Someone thought, “well, if one lock is good, then two is better. And if two is good, then three is even better. And if three…” The next thing you know, there are locks and deadbolts all up and down the door, as many as there is room for. It looks silly. It is.
Common cause failure will always limit the effectiveness of redundant safety devices. Always. There comes a point at which extra devices simply don’t make things better.
Redundancy
Redundancy results when there is more than one feature serving the same purpose at the same point in the system. Two locks on the front door provide redundancy. A lock on the front door and another lock on the back door do not. When the feature is very reliable, and the consequences of its failure are minor, though, “redundant” is not a positive. “Belt-and-suspenders” is an epithet to describe someone who is too cautious. “Redundant” often means “superfluous” or “unnecessary”, which are never good.
That’s one reason we are so fond of the term “fault tolerant”. Fault tolerant is good, no matter what. When a feature is not reliable enough, especially in terms of the consequence severity from which it protects us, redundancy or fault tolerance become a very desirable characteristic. This is especially true when the failure of one feature is independent from the failure of a redundant feature.

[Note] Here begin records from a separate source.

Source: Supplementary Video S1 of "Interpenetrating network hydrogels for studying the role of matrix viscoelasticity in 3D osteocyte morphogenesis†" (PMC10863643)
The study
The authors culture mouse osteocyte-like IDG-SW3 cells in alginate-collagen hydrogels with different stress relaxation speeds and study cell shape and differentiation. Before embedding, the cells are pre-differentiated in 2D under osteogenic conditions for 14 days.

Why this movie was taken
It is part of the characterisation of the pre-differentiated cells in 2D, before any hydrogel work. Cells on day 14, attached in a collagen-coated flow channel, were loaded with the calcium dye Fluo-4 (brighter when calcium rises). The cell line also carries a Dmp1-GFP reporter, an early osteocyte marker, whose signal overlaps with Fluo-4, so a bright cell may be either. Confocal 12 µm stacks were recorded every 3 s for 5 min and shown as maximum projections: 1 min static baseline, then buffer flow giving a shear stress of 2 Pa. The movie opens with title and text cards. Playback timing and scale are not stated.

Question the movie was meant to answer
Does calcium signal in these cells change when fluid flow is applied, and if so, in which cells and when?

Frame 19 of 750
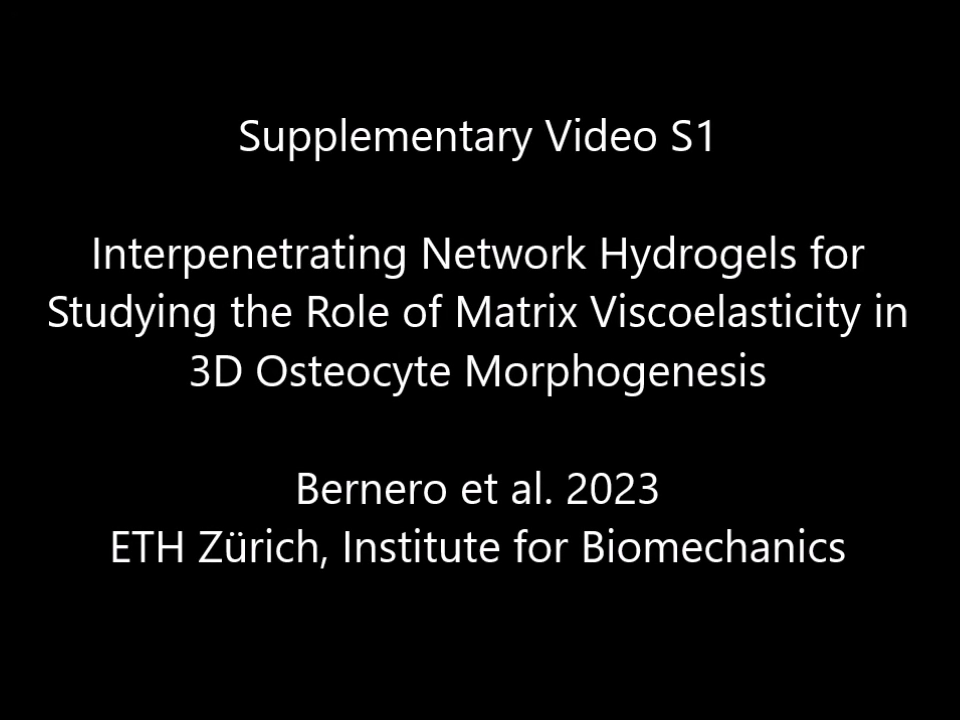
The system is a layer of IDG-SW3 cells, a mouse line that matures from late osteoblast toward osteocyte, here after 14 days of osteogenic culture. In bone, osteocytes sit in fluid-filled lacunae joined by canaliculi, and loading drives fluid past their bodies and processes. Work in other bone cell preparations suggests that this shear is sensed through integrin attachments, the glycocalyx and channels such as Piezo1. Calcium then enters from outside and is released from the endoplasmic reticulum through IP3 receptors, often amplified by ATP release and passed to neighbours by purinergic signalling or connexin 43 gap junctions. Pumps normally bring calcium back down within tens of seconds to minutes.

The experiment asks whether cells this mature still respond that way when still buffer begins to flow at 2 Pa. Fluo-4 should report a rise as rapid brightening. Dmp1-GFP reports commitment to the osteocyte lineage and should hardly change over five minutes, so a steadily bright cell may be expressing GFP rather than holding high calcium, and change over time is the more useful evidence.

The movie is still on its title card, so no cells are visible and their resting calcium, reporter expression and shape cannot yet be judged.

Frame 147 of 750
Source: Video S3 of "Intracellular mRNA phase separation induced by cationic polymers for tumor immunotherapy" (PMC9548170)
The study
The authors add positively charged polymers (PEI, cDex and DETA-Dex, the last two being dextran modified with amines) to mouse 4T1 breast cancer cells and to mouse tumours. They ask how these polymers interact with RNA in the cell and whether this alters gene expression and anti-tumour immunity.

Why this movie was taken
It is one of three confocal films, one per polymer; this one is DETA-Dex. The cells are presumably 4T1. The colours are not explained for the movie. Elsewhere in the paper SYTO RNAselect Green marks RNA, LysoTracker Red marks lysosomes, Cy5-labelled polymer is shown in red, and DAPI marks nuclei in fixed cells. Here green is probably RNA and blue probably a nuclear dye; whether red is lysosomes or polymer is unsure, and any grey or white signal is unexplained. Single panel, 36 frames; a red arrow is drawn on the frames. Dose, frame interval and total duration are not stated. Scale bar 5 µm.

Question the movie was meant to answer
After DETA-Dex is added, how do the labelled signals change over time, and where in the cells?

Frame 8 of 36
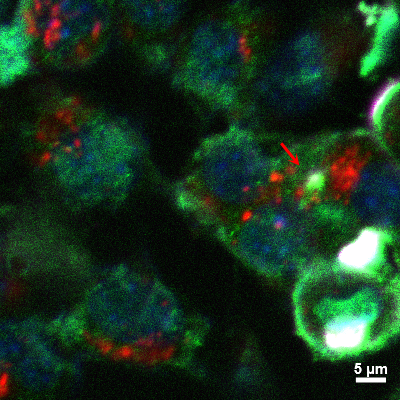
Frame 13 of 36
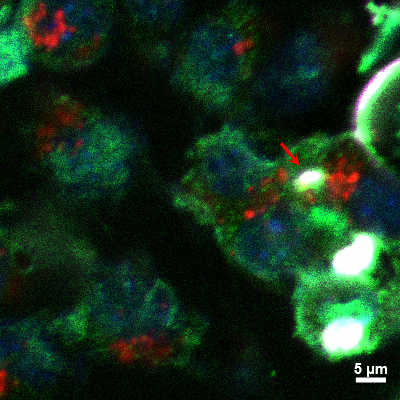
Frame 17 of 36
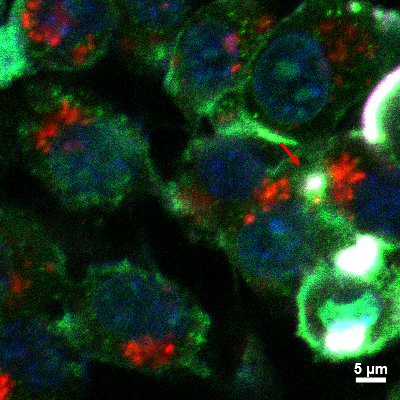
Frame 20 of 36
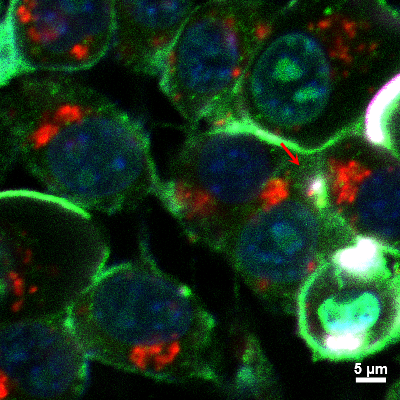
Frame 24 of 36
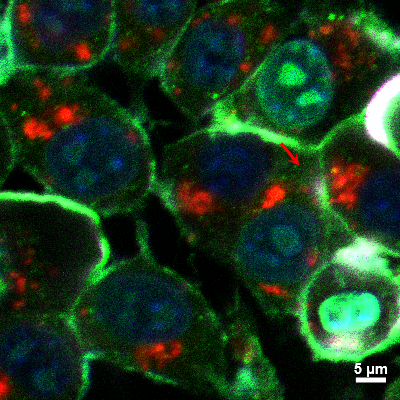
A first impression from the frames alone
The body's lifetime partly tracks an out-and-back focal excursion, but it outlasts objects that follow the excursion. Seen: thin processes and the foot at the bottom fade over about frames 4-9 and return by about frames 17-20. The upper-right fragment and the RNA-rich patch below the arrow are visible mainly between those shifts. The arrowed body also appears during the first shift, but it grows over frames 8-12 while the view is fairly steady. It remains compact at frames 18-21, after the patch and fragment have gone, and fades only later. Inference: the patch and fragment act as internal references for plane-dependent appearance. The body's growth and late loss are not explained by that excursion alone, although its first appearance may be. This matters because the movie's apparent droplet formation and degradation rests on this one body.

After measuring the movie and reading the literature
Filmed RNA droplet's lifespan is confounded by focus
The one RNA–polymer blob said to form and be degraded in this film brightens and fades while the view moves away from low-lying cell parts and back, and two unmarked blobs in the same film brighten and fade with it, so this film alone cannot show that the blob was degraded.

The film is presented as one RNA–polymer droplet forming in a cell and being degraded. The first reader saw the view move away from low-lying cell parts and return during the droplet's life, and argued that this explains its appearance but not its growth or late loss.

The decisive test cannot be run: there is no depth stack. The next best, predicting the body from focus alone, fails in part. At the same foot brightness its polymer signal is 19 going out and 55 coming back, and three gauges explain about 80% of its variation.

The excursion is real in 3 of 3 gauges: half-out and half-back at frames 4.2 and 20.3 (foot), 2.8 and 20.4 (process), 8.5 and 17.0 (left cell). It ends later than stated, near frame 26. The patch (8.2–17.5) and the upper-right fragment (6.5–16.8) sit inside it. The body does outlast both (core green 6.9–19.9, polymer 8.4–21.7), and it grows over frames 8–12 while the left field is steady.

The comparison left out better references. Two unmarked white bodies, shown as RNA plus polymer in Figure 2i, rise earlier and fade later, at about frame 24, correlating 0.86–0.89 with the marked one. It outlasts 0 of these 2. Outlasting the patch is thus not special. At matched foot brightness both of them and the patch are also brighter on the return, which suggests accumulation shared by several objects; this is inferred.

Several measurements go against a purely optical reading. The marked body loses 78% of its background-subtracted polymer signal, body A 54%; its excess on the return is the largest; its short axis barely widens. I first thought that the material only spread onto a cell border. The check did not support this: in 6 of 6 sampled frames all bright pixels lie on one side of the border, still about 1.4 µm away on average at frame 26, and the fitted total that seemed conserved was haze. A cell-surface aggregate is kept only as a possibility, about 20%.

The other films do not repeat the pattern (0 of 2): the PEI body never fades, and the cDex body fades while its neighbour persists.

The paper cites the films once and, where I read, gives no interval, focus control or stack. Focus plus shared accumulation is my best reading, about 50%; real dispersal or degradation stays open at about 25%. That single-plane lifetimes depend on focus is ordinary (PMC5943362 states the general problem); what is new is only that this one film, with this one body, is not clear evidence for degradation.

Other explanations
R1, real formation and degradation or dispersal of the marked body (authors' reading), about 25%. For: 78% of the background-subtracted polymer signal is lost, more than in A; bright pixels stay on one cell's side of the border (6 of 6 frames); growth at 8-12 with a steady view; the cDex body fades while its neighbour persists. Against: fade coincides with the focal return; 2 of 2 unmarked bodies also fade; no red excess in the body over frames 8-16 and at most 7.7 (frame 20), against 134 in a lysosome cluster, although white saturation makes this red test weak.
R2, pure focus with constant content, about 10%. For: R2 about 0.8. Against: matched-foot mismatch, about 3-frame lag, little short-axis blur.
R3, cells changing height or shape under the polymer, no stage movement, about 15%. For: the view never returns to frame 1 (correlation about 0.22 late). Image-wise inseparable from focus; it confounds the lifetime equally.
Global bleaching as sole cause: rejected; the nearby arc rises 11 to 130 and stays.

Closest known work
Nearest: PMC5943362 (opened in part): thermal drift, uneven slides and cell motion in 3D take cells out of focus in time-lapse. Same principle; it is bright-field yeast and about autofocus. Left as new: only the application to this one film and one body. PMC9548170 (source, opened): same film, fade read as degradation, no focus test. PMC13352621 (opened in part): cationic peptide–RNA coacervates in nucleoli that dissolve on peptide withdrawal; real reversibility with FRAP and medium exchange. PMC2211466 (opened in part): PEI polyplex trafficking in live COS-7 cells; no focus question. PMC4761886 (abstract only): PEI-containing polyplexes and apical entry.

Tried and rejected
WITHDRAWN after checking: (a) that total polymer signal falls only about a third over frames 21-32. That came from a Gaussian fit (57k to 38k) that absorbs haze; the direct sum halves over those frames (537 to 264) and falls 78% from its peak. (b) that the body ends up on the cell border: bright pixels remain beside it, on one side. Also dropped: patch contrast against a flank (false late peak from the border line); wide upper-right ROI (a second object enters after frame 21); bottom-cell footprint as gauge (threshold breaks after frame 24); half-times near 27-29 for A and B from a global minimum (replaced by each branch's own baseline). min(R,G,B) and min(R,B) give the same timing. No quantitative focus gauge was built in the other two films. Seven literature searches found no re-examination of this film.

But it also happens that the failure of one feature is not independent from the failure of a redundant feature. Both features fail because of a common cause. And if a common cause can lead to the simultaneous failure of two features serving the same purpose at the same point in the system, that common cause can lead to the simultaneous failure of three redundant features, or four, or forty.
So how do we account for common cause, and at what point does redundancy stop doing us any good?
Common Cause Failures
The beta model has proved helpful in accounting for common cause failures. Without even knowing what the common cause failures are, we can assign a fraction of failures to causes that would result in the simultaneous failure of all redundant devices. In safety, that fraction typically ranges from 1% to 10% for field devices, and 0.5% to 5% for logic solvers. That value is called β. According to IEC 61508-6, “Values of β lower than 0.5% for the logic subsystem and 1% for sensors would be difficult to justify.”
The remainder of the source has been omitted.